The secret of life is not finding someone to live with
It's finding someone you can't live without

### RE: An Oxford comma would have been nice…

That would work grammatically, but perhaps would not express the writer's order of preference. The comma is a wonderful thing.

### RE: An Oxford comma would have been nice…

No kidding, Kenat. Built a new house last year and the scorpions and black widows moved in before we did.

Thankfully, other than a couple scorpions in the garage and pool, none have made it into the house after the exterminator took care of them and the contractors stopped leaving the doors open.

--Scott
www.wertel.pro

### RE: An Oxford comma would have been nice…

Please remember: we're not all guys!

### RE: An Oxford comma would have been nice…

to Hokie66 - there is an error in the following:

"I didn't know they were called Oxford commas, but when I looked it up, they are the commas which I always use."
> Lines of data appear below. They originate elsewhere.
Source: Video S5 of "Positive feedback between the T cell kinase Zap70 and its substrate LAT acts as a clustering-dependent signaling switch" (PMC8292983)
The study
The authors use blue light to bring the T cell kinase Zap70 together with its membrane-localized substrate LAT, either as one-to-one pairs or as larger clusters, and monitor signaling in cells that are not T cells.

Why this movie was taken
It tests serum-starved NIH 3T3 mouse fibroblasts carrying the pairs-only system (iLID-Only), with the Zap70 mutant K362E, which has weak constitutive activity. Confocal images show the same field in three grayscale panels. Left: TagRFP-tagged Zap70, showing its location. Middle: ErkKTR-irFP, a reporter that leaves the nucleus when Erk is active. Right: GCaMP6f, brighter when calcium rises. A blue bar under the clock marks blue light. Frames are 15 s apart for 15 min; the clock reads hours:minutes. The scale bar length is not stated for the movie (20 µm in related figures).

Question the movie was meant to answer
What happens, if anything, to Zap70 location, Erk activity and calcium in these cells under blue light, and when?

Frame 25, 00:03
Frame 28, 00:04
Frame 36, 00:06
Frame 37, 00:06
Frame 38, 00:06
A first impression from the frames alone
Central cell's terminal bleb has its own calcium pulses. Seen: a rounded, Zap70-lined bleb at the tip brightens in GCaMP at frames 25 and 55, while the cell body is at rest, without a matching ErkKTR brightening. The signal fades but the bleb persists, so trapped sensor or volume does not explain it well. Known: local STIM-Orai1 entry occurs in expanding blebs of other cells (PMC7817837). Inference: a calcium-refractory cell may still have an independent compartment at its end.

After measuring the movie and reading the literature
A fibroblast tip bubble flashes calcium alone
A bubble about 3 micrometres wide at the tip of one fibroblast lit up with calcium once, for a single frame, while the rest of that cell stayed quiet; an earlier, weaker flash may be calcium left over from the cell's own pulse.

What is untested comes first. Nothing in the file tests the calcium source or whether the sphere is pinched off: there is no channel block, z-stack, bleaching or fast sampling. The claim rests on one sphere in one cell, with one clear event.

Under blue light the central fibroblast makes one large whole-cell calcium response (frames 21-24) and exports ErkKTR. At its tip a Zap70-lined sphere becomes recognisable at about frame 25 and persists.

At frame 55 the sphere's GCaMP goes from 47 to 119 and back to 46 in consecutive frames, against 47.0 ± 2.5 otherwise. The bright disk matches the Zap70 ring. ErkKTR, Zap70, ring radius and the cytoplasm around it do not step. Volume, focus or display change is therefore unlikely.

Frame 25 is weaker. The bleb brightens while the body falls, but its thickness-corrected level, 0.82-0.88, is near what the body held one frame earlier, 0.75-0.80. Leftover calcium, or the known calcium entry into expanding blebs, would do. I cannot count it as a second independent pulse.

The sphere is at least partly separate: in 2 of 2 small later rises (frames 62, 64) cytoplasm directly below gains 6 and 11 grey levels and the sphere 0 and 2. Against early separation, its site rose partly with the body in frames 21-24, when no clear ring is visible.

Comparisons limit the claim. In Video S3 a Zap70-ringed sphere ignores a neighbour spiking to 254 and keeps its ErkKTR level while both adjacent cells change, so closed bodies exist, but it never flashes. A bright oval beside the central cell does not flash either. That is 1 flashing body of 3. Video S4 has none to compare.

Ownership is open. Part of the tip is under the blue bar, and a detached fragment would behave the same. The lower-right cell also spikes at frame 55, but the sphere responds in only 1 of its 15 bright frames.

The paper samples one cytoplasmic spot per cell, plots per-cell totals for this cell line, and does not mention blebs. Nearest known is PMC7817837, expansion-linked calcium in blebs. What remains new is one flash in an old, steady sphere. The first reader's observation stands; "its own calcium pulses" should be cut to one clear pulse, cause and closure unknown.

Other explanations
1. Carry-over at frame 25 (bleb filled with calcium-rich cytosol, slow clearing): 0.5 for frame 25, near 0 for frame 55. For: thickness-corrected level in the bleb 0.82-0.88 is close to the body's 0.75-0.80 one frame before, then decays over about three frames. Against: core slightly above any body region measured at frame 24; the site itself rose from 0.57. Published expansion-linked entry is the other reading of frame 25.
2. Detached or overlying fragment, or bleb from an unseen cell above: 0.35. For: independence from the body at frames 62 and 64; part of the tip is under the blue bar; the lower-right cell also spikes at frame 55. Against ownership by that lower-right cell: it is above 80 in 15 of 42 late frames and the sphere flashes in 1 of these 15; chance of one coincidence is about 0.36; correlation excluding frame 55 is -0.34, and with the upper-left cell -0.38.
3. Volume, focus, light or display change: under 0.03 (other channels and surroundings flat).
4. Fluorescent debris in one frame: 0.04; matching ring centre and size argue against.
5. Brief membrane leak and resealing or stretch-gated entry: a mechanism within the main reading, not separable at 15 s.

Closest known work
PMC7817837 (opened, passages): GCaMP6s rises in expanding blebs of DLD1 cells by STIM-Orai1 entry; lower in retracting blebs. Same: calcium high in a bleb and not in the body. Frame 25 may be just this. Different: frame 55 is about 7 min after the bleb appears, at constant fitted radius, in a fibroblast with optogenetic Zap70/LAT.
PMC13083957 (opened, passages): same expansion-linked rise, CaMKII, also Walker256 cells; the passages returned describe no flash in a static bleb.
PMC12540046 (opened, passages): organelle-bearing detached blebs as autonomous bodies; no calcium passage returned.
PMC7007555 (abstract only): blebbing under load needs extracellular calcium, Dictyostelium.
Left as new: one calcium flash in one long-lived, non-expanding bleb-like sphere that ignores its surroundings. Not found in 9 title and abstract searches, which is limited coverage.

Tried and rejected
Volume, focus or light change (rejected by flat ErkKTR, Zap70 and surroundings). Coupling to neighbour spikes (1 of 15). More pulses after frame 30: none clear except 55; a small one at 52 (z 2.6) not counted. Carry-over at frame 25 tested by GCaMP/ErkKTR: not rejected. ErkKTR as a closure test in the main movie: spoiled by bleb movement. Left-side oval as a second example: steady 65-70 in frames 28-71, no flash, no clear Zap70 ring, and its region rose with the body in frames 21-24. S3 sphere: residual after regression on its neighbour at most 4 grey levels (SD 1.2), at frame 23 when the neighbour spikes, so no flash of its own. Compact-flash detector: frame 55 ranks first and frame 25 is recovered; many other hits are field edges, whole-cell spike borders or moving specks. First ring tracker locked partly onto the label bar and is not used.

The use of the word, "Which" introduces an independent clause to a sentence. By virtue of being independent, you should be able to end the sentence (i.e., with a complete thought) prior to the word, "Which." In the instance of your reply, you should have used the word, "That," which is used when the remainder is not independent of the sentence.
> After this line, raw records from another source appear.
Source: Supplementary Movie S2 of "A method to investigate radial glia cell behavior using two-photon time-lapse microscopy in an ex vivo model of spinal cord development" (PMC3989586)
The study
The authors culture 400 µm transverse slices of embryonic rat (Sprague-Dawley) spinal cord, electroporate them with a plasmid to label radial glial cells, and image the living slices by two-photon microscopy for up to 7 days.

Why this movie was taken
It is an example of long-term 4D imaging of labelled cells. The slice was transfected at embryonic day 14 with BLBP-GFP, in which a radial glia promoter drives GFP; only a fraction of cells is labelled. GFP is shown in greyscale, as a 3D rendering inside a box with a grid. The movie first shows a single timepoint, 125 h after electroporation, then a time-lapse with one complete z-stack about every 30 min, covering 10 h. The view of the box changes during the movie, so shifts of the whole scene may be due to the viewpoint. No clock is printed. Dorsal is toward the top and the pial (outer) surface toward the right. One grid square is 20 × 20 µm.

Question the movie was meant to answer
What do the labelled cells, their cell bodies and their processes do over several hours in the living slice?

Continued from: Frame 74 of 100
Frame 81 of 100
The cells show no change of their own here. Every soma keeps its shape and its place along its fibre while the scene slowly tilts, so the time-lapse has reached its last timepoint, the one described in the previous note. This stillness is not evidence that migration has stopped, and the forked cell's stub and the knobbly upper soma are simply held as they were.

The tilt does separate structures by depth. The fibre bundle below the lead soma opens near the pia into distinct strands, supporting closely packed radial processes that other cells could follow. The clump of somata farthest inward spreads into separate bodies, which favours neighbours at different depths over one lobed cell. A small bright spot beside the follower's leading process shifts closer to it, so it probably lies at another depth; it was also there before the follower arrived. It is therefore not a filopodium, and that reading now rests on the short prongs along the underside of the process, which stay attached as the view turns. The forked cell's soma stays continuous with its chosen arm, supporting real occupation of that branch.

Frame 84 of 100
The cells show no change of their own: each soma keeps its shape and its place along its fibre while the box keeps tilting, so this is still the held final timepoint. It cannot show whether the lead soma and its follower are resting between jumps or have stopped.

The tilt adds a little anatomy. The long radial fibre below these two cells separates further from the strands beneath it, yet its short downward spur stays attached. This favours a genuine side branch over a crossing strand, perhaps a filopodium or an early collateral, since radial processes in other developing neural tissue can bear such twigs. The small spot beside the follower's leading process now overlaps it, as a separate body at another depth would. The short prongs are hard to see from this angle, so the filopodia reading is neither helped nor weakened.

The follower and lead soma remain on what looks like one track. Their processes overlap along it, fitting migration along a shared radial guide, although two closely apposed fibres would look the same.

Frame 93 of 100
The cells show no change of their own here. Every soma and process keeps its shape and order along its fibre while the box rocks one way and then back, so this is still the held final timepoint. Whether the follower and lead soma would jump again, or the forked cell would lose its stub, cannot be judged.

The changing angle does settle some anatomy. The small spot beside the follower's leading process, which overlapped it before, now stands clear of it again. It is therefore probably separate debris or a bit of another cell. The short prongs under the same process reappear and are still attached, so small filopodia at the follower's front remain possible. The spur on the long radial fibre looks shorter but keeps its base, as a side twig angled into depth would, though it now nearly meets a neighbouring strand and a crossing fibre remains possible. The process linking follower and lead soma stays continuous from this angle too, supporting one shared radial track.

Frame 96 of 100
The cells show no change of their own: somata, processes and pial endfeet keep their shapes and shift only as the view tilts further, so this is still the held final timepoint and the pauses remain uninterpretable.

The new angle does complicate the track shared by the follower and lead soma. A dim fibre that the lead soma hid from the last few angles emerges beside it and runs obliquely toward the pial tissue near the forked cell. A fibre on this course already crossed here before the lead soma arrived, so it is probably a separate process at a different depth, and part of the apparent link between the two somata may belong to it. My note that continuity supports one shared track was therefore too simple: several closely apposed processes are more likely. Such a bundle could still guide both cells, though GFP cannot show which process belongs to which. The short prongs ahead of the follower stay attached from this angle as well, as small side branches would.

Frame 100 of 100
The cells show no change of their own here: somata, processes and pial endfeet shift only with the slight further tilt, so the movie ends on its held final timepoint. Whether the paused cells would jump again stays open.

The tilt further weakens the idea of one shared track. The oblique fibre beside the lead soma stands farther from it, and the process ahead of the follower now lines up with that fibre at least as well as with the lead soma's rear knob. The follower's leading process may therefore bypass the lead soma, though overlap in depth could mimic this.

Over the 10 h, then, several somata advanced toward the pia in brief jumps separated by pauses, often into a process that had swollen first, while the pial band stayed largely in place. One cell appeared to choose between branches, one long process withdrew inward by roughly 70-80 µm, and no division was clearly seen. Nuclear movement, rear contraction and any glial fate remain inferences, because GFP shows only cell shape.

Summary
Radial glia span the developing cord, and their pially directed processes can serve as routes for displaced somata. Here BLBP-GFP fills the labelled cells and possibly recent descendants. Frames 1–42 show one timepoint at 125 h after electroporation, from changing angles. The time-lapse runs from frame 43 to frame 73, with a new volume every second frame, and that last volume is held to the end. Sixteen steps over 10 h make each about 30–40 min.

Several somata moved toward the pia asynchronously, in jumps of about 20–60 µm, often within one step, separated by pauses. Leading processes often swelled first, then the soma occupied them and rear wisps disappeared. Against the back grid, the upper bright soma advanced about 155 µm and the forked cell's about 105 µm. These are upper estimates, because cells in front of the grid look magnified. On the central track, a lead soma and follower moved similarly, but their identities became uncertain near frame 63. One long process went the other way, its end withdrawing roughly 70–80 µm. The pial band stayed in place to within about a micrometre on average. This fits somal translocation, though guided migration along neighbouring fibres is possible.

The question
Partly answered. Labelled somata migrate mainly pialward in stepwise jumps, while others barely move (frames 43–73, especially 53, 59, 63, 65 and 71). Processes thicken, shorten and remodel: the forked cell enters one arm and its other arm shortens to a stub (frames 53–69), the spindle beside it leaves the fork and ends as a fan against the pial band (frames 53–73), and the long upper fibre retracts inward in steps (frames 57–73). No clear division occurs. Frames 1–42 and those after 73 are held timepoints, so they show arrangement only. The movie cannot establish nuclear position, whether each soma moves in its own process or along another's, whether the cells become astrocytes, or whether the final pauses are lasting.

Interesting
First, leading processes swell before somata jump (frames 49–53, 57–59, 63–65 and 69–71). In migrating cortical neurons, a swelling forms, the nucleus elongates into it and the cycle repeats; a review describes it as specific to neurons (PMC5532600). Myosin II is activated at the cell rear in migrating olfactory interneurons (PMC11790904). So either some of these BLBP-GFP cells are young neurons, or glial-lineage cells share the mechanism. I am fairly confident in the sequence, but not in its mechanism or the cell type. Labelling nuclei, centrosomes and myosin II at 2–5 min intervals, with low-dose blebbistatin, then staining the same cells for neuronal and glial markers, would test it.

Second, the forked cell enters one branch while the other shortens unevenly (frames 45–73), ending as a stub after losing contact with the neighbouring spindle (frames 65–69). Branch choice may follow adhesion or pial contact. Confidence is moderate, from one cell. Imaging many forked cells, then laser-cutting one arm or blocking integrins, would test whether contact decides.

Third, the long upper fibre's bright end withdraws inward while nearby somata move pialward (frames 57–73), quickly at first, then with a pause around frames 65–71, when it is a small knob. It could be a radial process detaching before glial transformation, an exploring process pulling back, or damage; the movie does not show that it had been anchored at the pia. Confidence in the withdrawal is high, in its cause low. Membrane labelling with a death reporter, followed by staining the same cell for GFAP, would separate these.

Then again, I could be wrong. . . But I am consistent in review.

Regarding the subject of this thread, I would have used the comma too. I would have also ordered the perils differently. I like to make such ordered lists from fewest words to most words. For me it would have been the following:

"Potential hazards include rattlesnakes, rotating shafts, overhead utilities, moving rig parts, and heat stress while wearing PPE."

Not to be a pedant that is. . .

f-d

ípapß gordo ainÆt no madre flaca!

### RE: An Oxford comma would have been nice…

What's wrong with "...they are the commas I always use." ?

### RE: An Oxford comma would have been nice…

Correction accepted. Thanks.

### RE: An Oxford comma would have been nice…

Here's a case where an Oxford comma would not only have been nice (depending on which side you were on), but worth over $10 million: https://www.nytimes.com/2017/03/16/us/oxford-comma... "A class-action lawsuit about overtime pay for truck drivers hinged entirely on a debate that has bitterly divided friends, families and foes: The dreaded -- or totally necessary -- Oxford comma, perhaps the most polarizing of punctuation marks. What ensued in the United States Court of Appeals for the First Circuit, and in a 29-page court decision handed down on Monday, was an exercise in high-stakes grammar pedantry that could cost a dairy company in Portland, Me., an estimated$10 million."

### RE: An Oxford comma would have been nice…

Somewhere out there is an adherent to a snake-handling religion that must now make a difficult wardrobe choice.

### RE: An Oxford comma would have been nice…

Such an odd thing to include in a hazards list...I'd make an entirely new sentence for rattlesnakes. I don't normally use the Oxford comma, but it would be appropriate in that sentence. Moving rattlesnake up one order in the sentence so it was second to last, instead of last, item would provide even more clarity and eliminate the need for the Oxford comma.